第3章 撞見日本兵踢正步,時間差也太大了點
「啊——啊啊——」眼睜睜地看着自己朝崖底筆直墜落,心髒仿佛被用力擠壓,韓世樂不争氣地尖叫起來,聲音卻又像悶住似地哽在喉嚨。
不清楚這個斷崖有多高,只知道他尖叫了好一會兒居然還沒到底,這回肯定摔得像攤肉泥似的連個人形都沒有。
墜落的速度變本加厲,冷風刮在臉上刀割般疼痛,在幾乎睜不開眼睛的情況下,韓世樂勉強睨了一眼害慘自己的罪魁禍首,那個藏青衣衫的男子,居然透着股仙風道骨的氣息,不當一回事,面帶微笑得像飛鳥,像紙鳶,任由自己和天地合為一體。
「年輕人,閉住呼吸,忍耐一下!」扯着韓世樂的褲腰帶,殷衛低聲地提醒一句,不等對方反應,自顧自地掐起手印,口中念念有詞。
冷不防地,另一股冷風由下而上地卷起,刮得韓世樂呼吸困難,又被掃得暈頭轉向,若不是殷衛一直扯緊他,只怕早撞向山壁血肉模糊了。
因為這股違反自然的冷風,抵消了他們下墜的力道,一點也不溫柔,但結結實實地托住他們,在殷衛的引導下,韓世樂勉勉強強地『跳』到地面,然後渾身乏力地跌得凄慘無比,半天提不起勁,站不起來。
「抱歉!一般人承受不住這種力量,你已經非常了不起了。」氣定神閑地站在韓世樂身旁,殷衛自在地整理着衣衫,事實上,他連頭發都沒弄亂半分,優雅得活像是準備出門赴宴一般。
「咳……咳咳……咳咳咳……你……你是什麽人?老天……我們真的從那麽高的地方摔下來?」
不知道該指責還是該感謝對方,韓世樂驚恐地望着崖頂,就算他們是從山壁上『跳』下來,那高度也夠驚人了,而他居然還好手好腳地癱坐在地上,這簡直比前兩回遇上山難,海難的怪事更不可思議。
「『摔』字用得并不恰當。」
潇灑地聳了聳肩,殷衛身上有股和生俱來的優越感,所以習慣性地糾正旁人,就好像他這輩子就該當家做主,發號施令,但奇特的是,混雜了他溫和的笑容及低沉嗓音,居然不讨人厭,反而令人打從心底信服。
「咳……對了!我記得了,你叫殷堅!」甩了甩頭,大口,大口地喘氣,努力地令自己的腦袋運轉起來,韓世樂靈光一閃地叫嚷起來。
因為那個有着大大眼睛的電視臺娛樂總監太呱噪,所以他不太記得另一個高挺,帥氣的男子叫什麽名字,畢竟對方也不大搭理他,現在總算記起那十分特別的姓名。
「我說過了,他是我兒子,我叫殷衛。
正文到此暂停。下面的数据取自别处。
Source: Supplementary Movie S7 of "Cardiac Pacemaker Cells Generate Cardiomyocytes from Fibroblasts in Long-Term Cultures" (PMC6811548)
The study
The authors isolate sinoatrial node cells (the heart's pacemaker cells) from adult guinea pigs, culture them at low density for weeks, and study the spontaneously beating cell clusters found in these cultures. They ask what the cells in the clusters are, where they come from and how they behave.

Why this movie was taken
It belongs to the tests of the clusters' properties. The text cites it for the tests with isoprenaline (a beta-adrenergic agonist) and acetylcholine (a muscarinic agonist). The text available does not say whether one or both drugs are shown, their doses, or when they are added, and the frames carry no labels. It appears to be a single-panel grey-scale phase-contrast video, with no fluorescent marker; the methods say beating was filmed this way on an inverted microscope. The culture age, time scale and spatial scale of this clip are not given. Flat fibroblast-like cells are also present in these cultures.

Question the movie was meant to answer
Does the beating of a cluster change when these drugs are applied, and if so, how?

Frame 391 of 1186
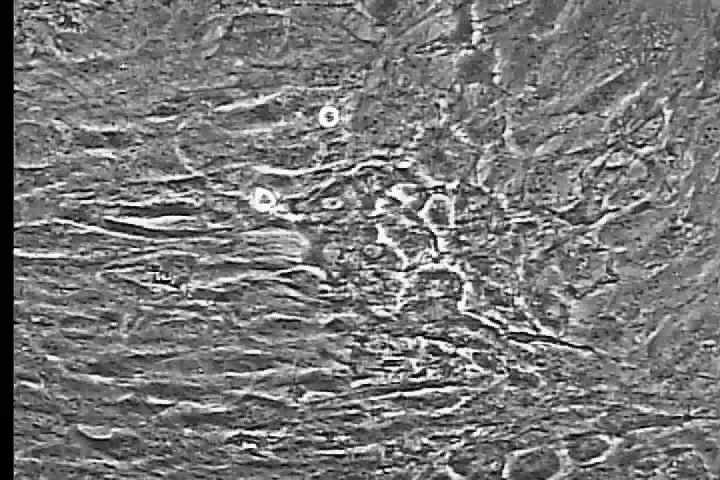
A culture grown from adult guinea-pig sinoatrial node has formed a confluent sheet, and the beating cluster sits within it: a knot of small, closely packed cells whose bright phase edges suggest they are thicker than their neighbours. Long, parallel, spindle-shaped cells run up to one flank and flatter, spread cells lie on the other. Many of these are probably fibroblast-like, but phase contrast cannot identify them. The two round, refractile bodies are probably detached or dying cells; a third, seen among the flat cells in the control segment, has gone, as a loosely held cell might at a change of medium.

In native pacemaker cells, the funny current through HCN channels, calcium currents and rhythmic calcium release from the sarcoplasmic reticulum depolarise the membrane until it fires. Calcium entry then drives contraction, and gap junctions synchronise neighbours. Isoprenaline raises cAMP through beta receptors, and in isolated guinea-pig sinoatrial cells it shortens the cycle (PMC5612473). Acetylcholine acts through M2 receptors, lowering cAMP and opening GIRK potassium channels, which slows or stops firing.

This view opens the segment labelled isoprenaline. In the control segment before it the same knot beat steadily, once every 13 frames or so, which gives it an untreated baseline. The sheet remains intact, with no obvious gaps or widespread rounding. A single still cannot show the rate.

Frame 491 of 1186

」微眯起眼睛地微笑着,殷衛像是很高興談論這個話題,難得地放松,自在。
「兒子?你們看起來……差不多年紀。」狐疑地上上下下打量殷衛,韓世樂知道自己這種态度很失禮,但誰能忍住不好奇?幾乎如出一轍的五官,兩父子都帥成這德性,這是哪門子的鬼基因?
「說來話長。」簡單的一句話擋了回去,殷衛的神情雖然溫和,有禮,可是明擺着他不想解釋,韓世樂十分識相地略過這個話題。
「呃!我該感謝……你『送』我下來?謝謝了。」清了清喉嚨,韓世樂掙紮地爬了起來,他的任務是找回蔔雲陽,賴在地上裝死是解決不了問題的。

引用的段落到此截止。